I originally forced my machine to use only the Pi-Hole as it's DNS; watched the stats move up from there in the Pi-Hole dashboard. Ads are being blocked, but the ones on Boston.com, and now (I found another site that does the same thing) this one:
Not sure if it's a specific time of ad, or what... very weird behavior.
Here's something weird; I'm using Chrome 58.0.3029.110 (64-bit) on a Mac. When I use Safari, none of the ads show up. Both browsers had cache cleared out, only Chrome shows the ads. Something else here - if I turn on "AdBlock" in Chrome, it blocks over 60 (!) ads, yet they still show up on the screen.
I would start to wonder if an extension is doing something weird here, but then I realize DNS is being issued network wide, so I can't imagine that'd be it.
No dice, unfortunately. I disabled the "flag" in Chrome, blew out the cache, reloaded boston.com; ads galore.
It's not a huge deal, as it only seems to be on sites that deliver ads like they do on boston.com, or http://www.popsci.com/... seems both those sites are either owned by the same company or they use the same ad delivery service.
Blocking self-hosted ads makes things much more challenging. It's not impossible, but it is difficult. I'm sure we'll see it more and more as adblocking usage continues to increase. A layered approach usually works well: use Pi-hole to block everything it can, and then follow up with a browser extension.
I just loaded the link "http://boston.com/" and there were some ads. Chrome, Mac, PiHole as my DNS with local recursive resolver. (Went back later with Safari and didn't see as many ads, same PiHole, etc.)
I think they are moving ad-serving in-house. There are a lot more "boston.com" domains here than I recall seeing in the past, and when I first set up a PiHole and tested this site I don't recall this many ads. PiHole isn't blocking the c-*boston.com, and that appears to be how the ads are coming through.
Here's what DNS Thingy reports for the site (loaded the site only, no pre-fetch, no link clicking):
Yeah, so you can easily add all these domains to the blocklist. Pi-hole has no problem blocking subdomains, but as you've just demonstrated, the subdomains are non-sensical and there are a ton of them. Blacklisting them individually may just be an exercise in futility if they decide to make a new subdomain or continue to randomly generate and cycle through them.
The majority of sites out there will not be self hosting ads for some time because it's easier to just use a third party. The bigger players like Google and Facebook don't have much problem doing this though.
Interestingly, the behavior I see with Safari Mac is different than Chrome Mac. With the Safari browser, none of the funky subdomains from boston.com are loading, and I don't see the ads. I don't have an equivalent of DNS Thingy on this browser, so I can't easily see the list of domains being loaded. It does appear that the coding of the html gets a different result depending on the browser.
No ads in Safari, ads in Chrome. Same PiHole, same blacklists, etc.

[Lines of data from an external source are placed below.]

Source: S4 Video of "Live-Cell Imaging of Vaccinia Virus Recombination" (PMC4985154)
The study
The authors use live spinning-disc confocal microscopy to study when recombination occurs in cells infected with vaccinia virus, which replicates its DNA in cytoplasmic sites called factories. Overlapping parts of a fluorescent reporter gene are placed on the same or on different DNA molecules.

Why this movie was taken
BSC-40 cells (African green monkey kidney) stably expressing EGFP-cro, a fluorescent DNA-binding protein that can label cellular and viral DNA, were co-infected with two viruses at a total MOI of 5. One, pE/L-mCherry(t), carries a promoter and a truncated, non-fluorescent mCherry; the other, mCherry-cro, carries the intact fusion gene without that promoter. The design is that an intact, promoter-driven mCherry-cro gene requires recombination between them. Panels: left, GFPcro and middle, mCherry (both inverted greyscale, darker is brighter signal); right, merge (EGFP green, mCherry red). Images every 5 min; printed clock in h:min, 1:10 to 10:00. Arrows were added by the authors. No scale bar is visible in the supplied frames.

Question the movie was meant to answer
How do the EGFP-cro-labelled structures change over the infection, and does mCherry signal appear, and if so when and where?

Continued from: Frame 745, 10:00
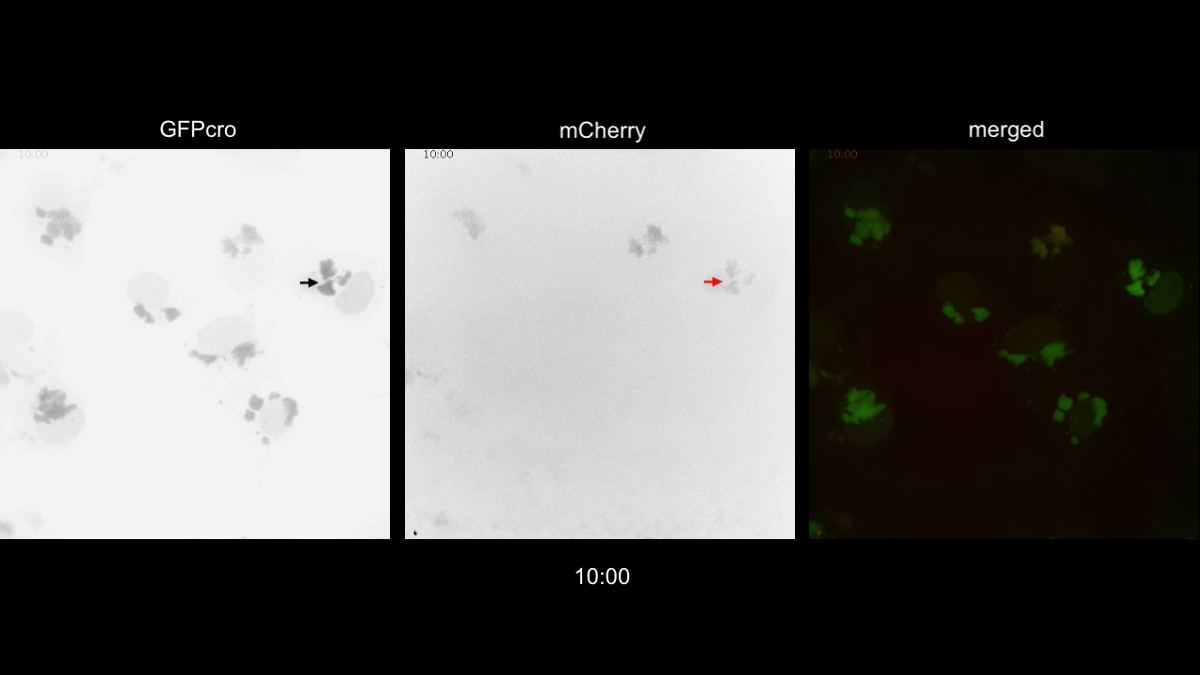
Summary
Vaccinia copies its DNA in the cytoplasm, so EGFP-cro moves from reporting only host chromatin to also reporting viral factories. At 1:10 it marked nuclei alone. Faint specks appeared from about 1:40 and became growing, compact factories by 2:05-2:15, while nuclei in the earliest cells dimmed. Onset was staggered: the brightest cell showed its first speck at 2:10, most visible cells had factories by 2:40, and the dim central cell started around 3:05. Several factories per cell fit several infecting particles. Factories then enlarged, moved and collided. Some contacts looked like fusion (brightest cell, 3:40; upper-left central cell, 3:15 to 4:10), but many pairs stayed distinct or separated. From about 5:15 many factories became paler, larger and irregular, probably as the infection entered its assembly stage, with bleaching also possible. mCherry-cro emerged very faintly at 6:05-6:20 on pale factories in the uppermost left cell and at the lower-left edge, then in the low-reporter cell (6:30-6:45), the left and lower edges (by 7:00), the brightest cell (7:35-7:55), the lower-left cell (weakly, by 8:00) and the dim central cell (8:00-8:20). Three cells stayed negative to 10:00.

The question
The movie clearly shows how the DNA structures change: nuclei only (1:10), small factories (2:40), large compact ones (3:50), then loose, irregular masses (6:20-10:00). mCherry also appears, late, over EGFP-cro-labelled viral DNA in many but not all cells. The delay from first factories to first signal is about four and a half hours in the uppermost left cell, five in the dim cell and five and a half in the brightest, close to the roughly 5.1 h reported for such crosses [PMC9415595]. The companion movies of each parental virus alone show no mCherry on factories to 10:00, so read-through of the promoterless gene or the truncated gene is an unlikely source. A virus already carrying the intact gene labels factories within about an hour of their appearance, so much of the delay here precedes strong expression of a repaired gene. When and where recombination occurred is still answered only in part: expression takes time, the protein can bind DNA other than the genome encoding it, and fusion cannot be firmly separated from overlap.

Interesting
First, mCherry marked the pale mass in the uppermost left group but never the dense bodies beside it. Two nuclei overlap there from about 4:10, and the mCherry haze grew over only one. The dense bodies are thus probably a neighbour's younger factories, and the sharp limit is a cell boundary. The second nucleus is clear, the assignment of factories inferred. A membrane marker imaged in three dimensions would test it.

Second, several factories in one cell lit up together before any visible merger, as in the uppermost left cell at 6:20-6:45 and the lower-edge pair, and coalescence elsewhere gave no signal. Product probably spreads and binds every factory in its cell, so mCherry shows which cell recombined more reliably than which factory. This is well supported for spread to the nucleus, less so between factories. In situ hybridization for each parental genome, with photobleaching recovery of mCherry-cro, could separate the two.

Third, the dim central cell replicated late yet gave the strongest final signal, and other low-reporter cells were also positive, while three cells with stronger EGFP-cro were not. EGFP-cro may compete for DNA sites, but the brightest cell is positive too, so a favourable mix of parental viruses is as likely. This is a guess from few cells. Scoring mCherry against EGFP-cro level in many cells, and in cells lacking EGFP-cro, would test it.

The query log on PiHole from Safari is much shorter than the query log from Chrome for the boston.com site, so the Safari browser is not making the same DNS requests and the ads aren't being served.
regex blocking will not help..
they are serving images on their site with the same pattern.

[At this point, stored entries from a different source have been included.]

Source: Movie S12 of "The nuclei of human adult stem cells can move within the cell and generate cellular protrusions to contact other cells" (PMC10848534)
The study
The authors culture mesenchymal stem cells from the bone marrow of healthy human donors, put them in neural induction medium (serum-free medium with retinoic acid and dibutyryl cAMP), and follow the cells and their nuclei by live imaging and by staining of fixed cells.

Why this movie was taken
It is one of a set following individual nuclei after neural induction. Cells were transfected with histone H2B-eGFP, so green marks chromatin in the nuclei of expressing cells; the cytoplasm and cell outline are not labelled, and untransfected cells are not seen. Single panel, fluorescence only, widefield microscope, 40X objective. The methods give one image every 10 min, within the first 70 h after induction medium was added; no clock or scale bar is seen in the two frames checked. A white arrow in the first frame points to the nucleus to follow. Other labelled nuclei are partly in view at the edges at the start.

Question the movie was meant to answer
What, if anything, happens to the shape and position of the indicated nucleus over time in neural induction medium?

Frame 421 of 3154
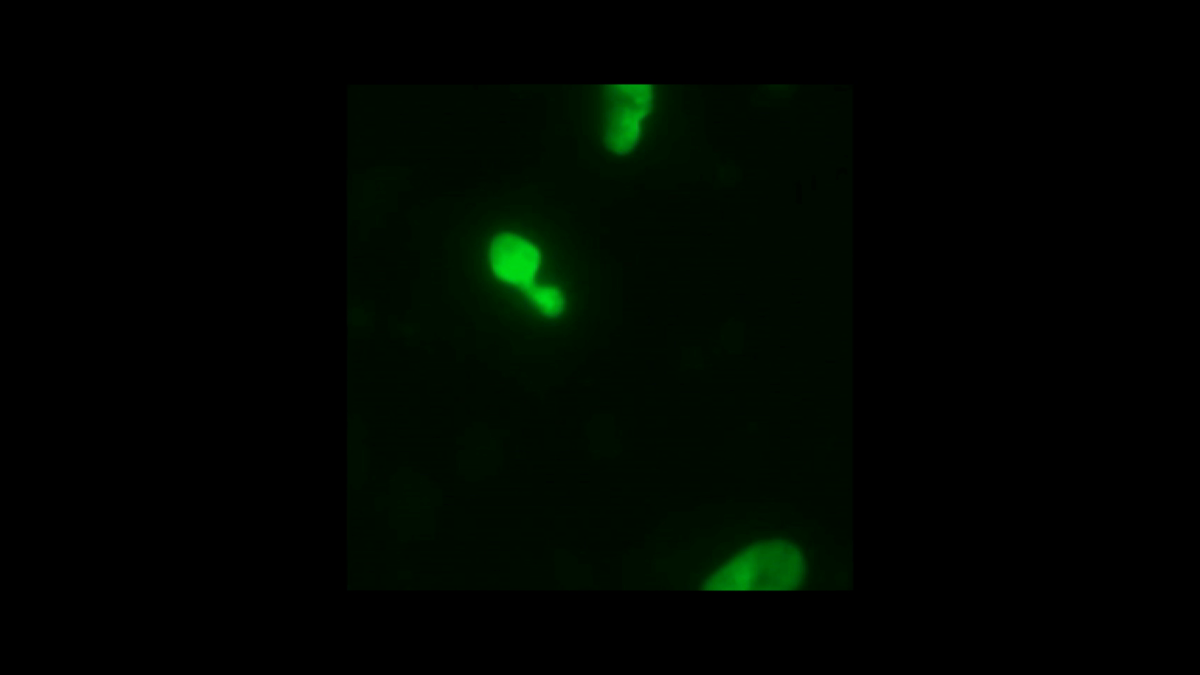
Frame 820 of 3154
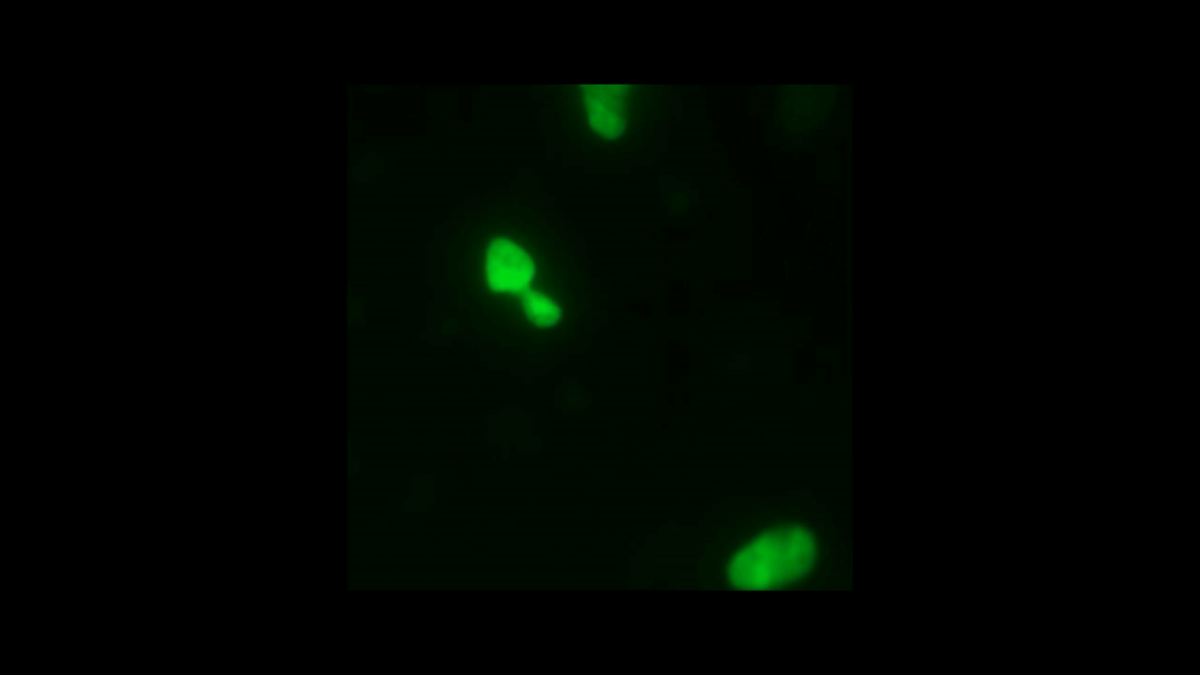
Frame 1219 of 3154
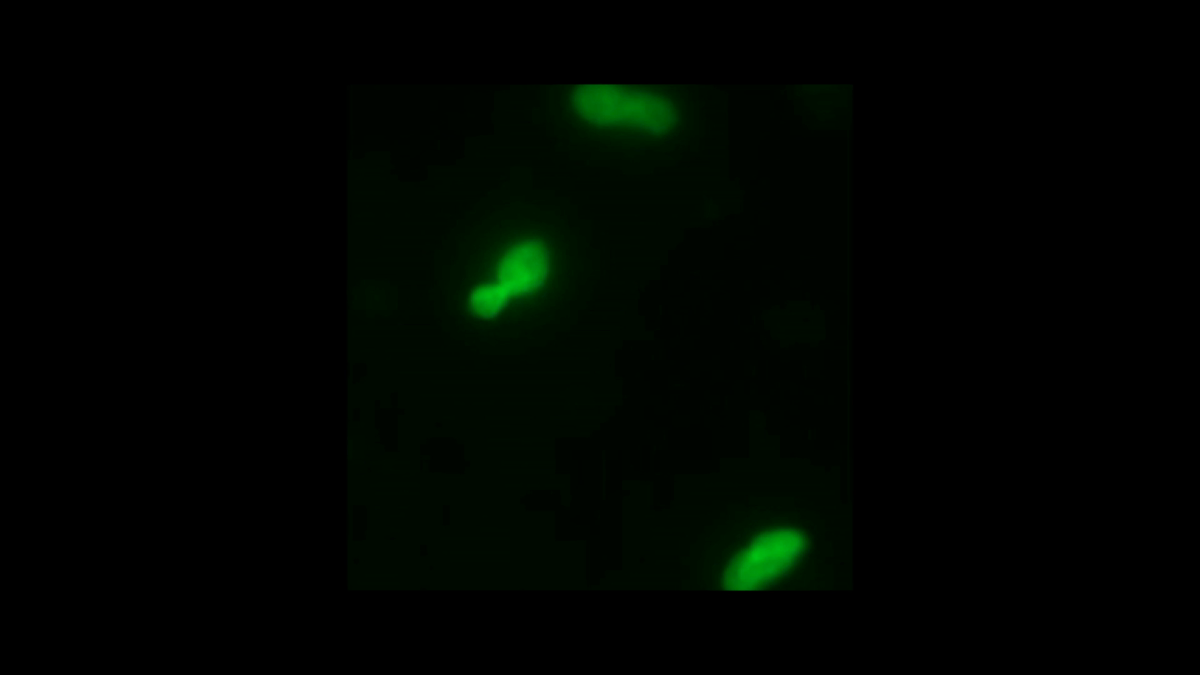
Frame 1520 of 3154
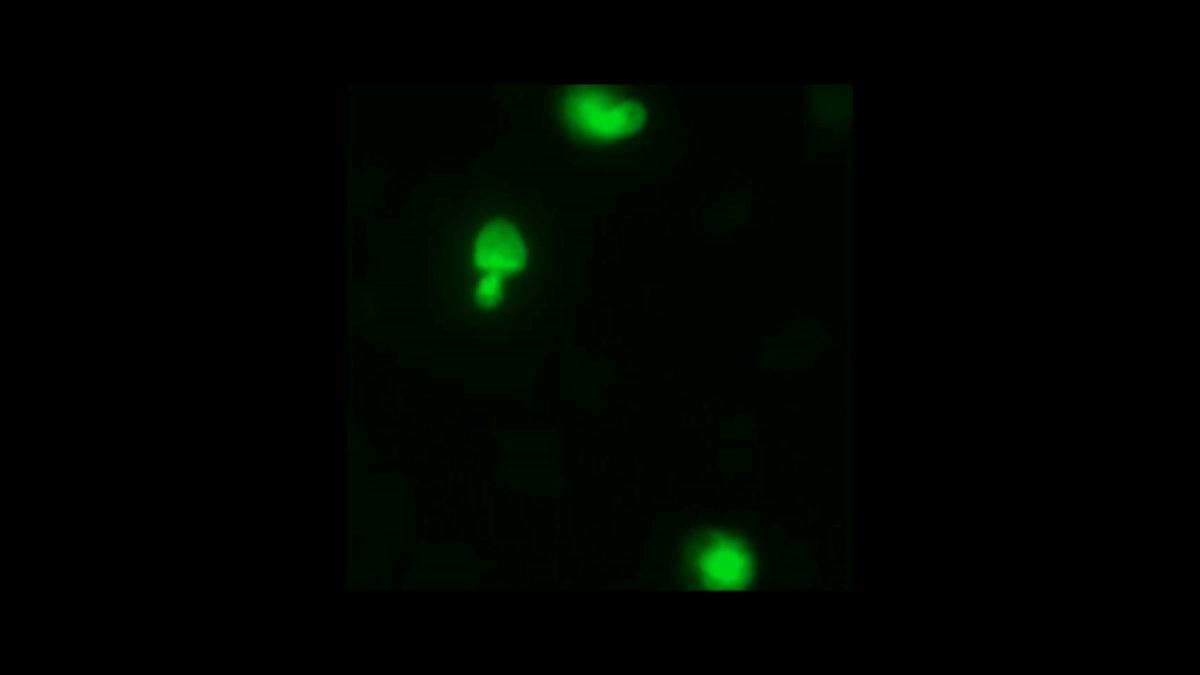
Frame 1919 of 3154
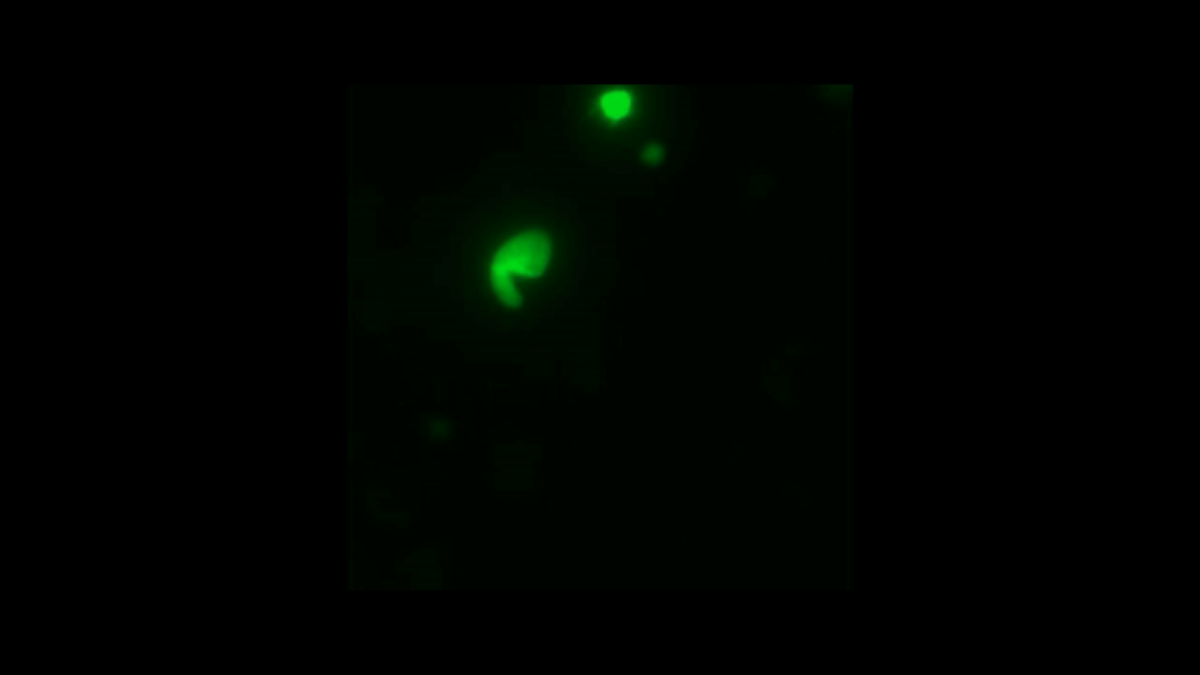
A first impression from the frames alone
The small lobe swings back and forth like a pendulum, always within the sector facing away from the rod's starting position. Seen: the small lobe points to one side (451-991), through the middle (1081), to the other side (1171-1441), near the middle (1520), back across (1711), then out again (2341-2431) and partly back (2780-3151). In all sampled frames it stays in the half of the cell away from where the rod began and never completes a turn. Established: dynein and actomyosin can rotate nuclei, often as whole bodies. Inference: a bounded, reversing swing suggests that the small lobe is tethered, for example to a centrosome or a cell process, or sits in a confined space, rather than rotating freely.

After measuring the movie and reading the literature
Nuclear tail swings while pointing into the cell
In one rounded stem cell the small lobe of a two-lobed nucleus slowly changes sides within about 120 degrees; in two sister cells whose outline can be seen, the tail points into the cell body, so ordinary cell geometry is the likeliest reason, though this could not be tested directly in this cell.

What could not be tested comes first: this movie shows chromatin in one cell and no cell outline, centrosome or cytoskeleton, so the cause of the swing is inferred from other cells.

The marked nucleus pinches into a large and a small lobe, and the small lobe does change sides. In 368 of 395 ten-minute images its direction could be measured. It points to lower right (+49 deg) for about 14 h, crosses to lower left (-50 deg) within 5 h, drifts back near the middle, and goes left again, always between -61 and +63 deg. The pass is continuous and other nuclei do not orbit with it, so it is not a stage or splice artefact.

Three parts of the first reading fail. There is one midline reversal in 66 h, not a pendulum, and some later movement is bending of the small lobe. The sector is described the wrong way round: the lobe points toward the starting position in 368 of 368 images. And the limited range is no evidence for a tether, since random walks of the same steps stay as narrow in 28-67% of runs.

Two sister cells show what may set the direction. In S10 the tail points at the cell centre with a median deviation of 13 deg (58 of 181 images usable; 15-19 deg with nucleus-free cytoplasm). In S5 the tail points within 45 deg of the centre of the nuclear path in 425 of 425 images while the nucleus goes all round the cell. So an edge-placed large lobe with an inward tail is seen in 2 of 2 cells tested, and S5 shows that tailed nuclei need not stay in one sector. Reversing swing recurs in only 1 of 4 further cells (S10/S11).

One test went partly against me. If the large lobe slid along the edge, it should move opposite to the tail. The sign is right in S12 (r -0.69), but the movement is about eight times smaller than in S11. This nucleus turns about its large lobe, or its cell axis turns. I therefore put ordinary geometry at about 0.6, a tether at 0.15 and whole-cell turning alone at 0.15.

The paper already shows the moving tail: Fig. S4A is this same nucleus, and the text asks whether tails stabilize it. Figs 5, 6 and S3 show similar nuclei with the outline. The lab's earlier paper reports lobe polarity in migrating cells. New here is only the measured inward alignment, in two cells.

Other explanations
1. Tether of the small lobe to a centrosome or cell process (about 0.15): for, long plateaus near +49 and -40 deg and pivoting about the large lobe; against, no bound beyond a random walk and a full turn in S5, though that is another cell. No centrosome marker: not excluded.
2. Whole-cell rotation or turning of the cell's long axis carrying the nucleus (overlaps with the best explanation; about 0.15 as sole cause): for, S10's cell axis turns with its nucleus and S12's large lobe barely moves; against, Fig. S3 shows repositioning in cells whose projections stay put, in other cells. Not testable in S12.
3. Unguided slow angular wandering (about 0.1): not rejected by the random-walk test; does not explain the inward alignment in S10 and S5.
4. Stage rotation or splice artefact (<0.02): neighbours do not orbit with it and the path is continuous.
5. Pinning by the neighbour: touches only after ~frame 2200, too late for the main swing.

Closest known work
Nearest: PMC10848534 (source, opened): same nucleus and tail movement shown, also in a tailed nucleus going round a cell; no angle or alignment measured. PMC9712539 (opened at matching passages): same lab and cell type; nuclei move round the cell and become lobed, and in migrating cells the largest lobe faces the front, so lobe polarity is already reported; no swing. PMC3972233 (opened at matching passages): reversing nuclear oscillation in glioma cells on lines; translation of unlobed nuclei. It cites Levy and Holzbaur 2008 on dynein-driven nuclear rotation (not opened). PMC12387757 and PMC10309577 (abstract only, not opened): nuclear rotation in epithelial cells; segmented neutrophil nuclei. Left as new: only the measured alignment of tail with cell interior, in 2 cells.

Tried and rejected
Regular oscillation: one midline reversal only. 'Away from start': opposite in 368 of 368 images. Bound beyond random walk: not shown. Bound as a general rule: contradicted by S5. Edge-sliding as the main cause of the S12 swing: right sign, but about eight times weaker than in S11. First tracking of S11/S14 gave no output and was rerun cropped and binned. Searches for swinging nuclear lobes gave no direct match.

the "random" string within the subdomain changes for ads vs images with only a few characters different between the two.. the fact that its random makes regex matching pointless.
i am new to pihole so cant offer many suggestions .
the only way i can think of is a scraper that runs every day & gets the current ad domains & blocks them , if you were to go with a DNS based approach
But the way to attack this would be to borrow a page from ad blockers who seem to zap them ( firefox + ublock )
Interesting. With Safari on my Mac I see none of the ads or queries to the subdomains. I'll have to find the time to read the html and see why it's different than with Chrome.
On Safari for that website, have you enabled content blockers? That's the only obvious setting I see that would result in this behavior. Pop-ups blocked, prevent cross-site tracking, ask websites not to track all selected on my Safari.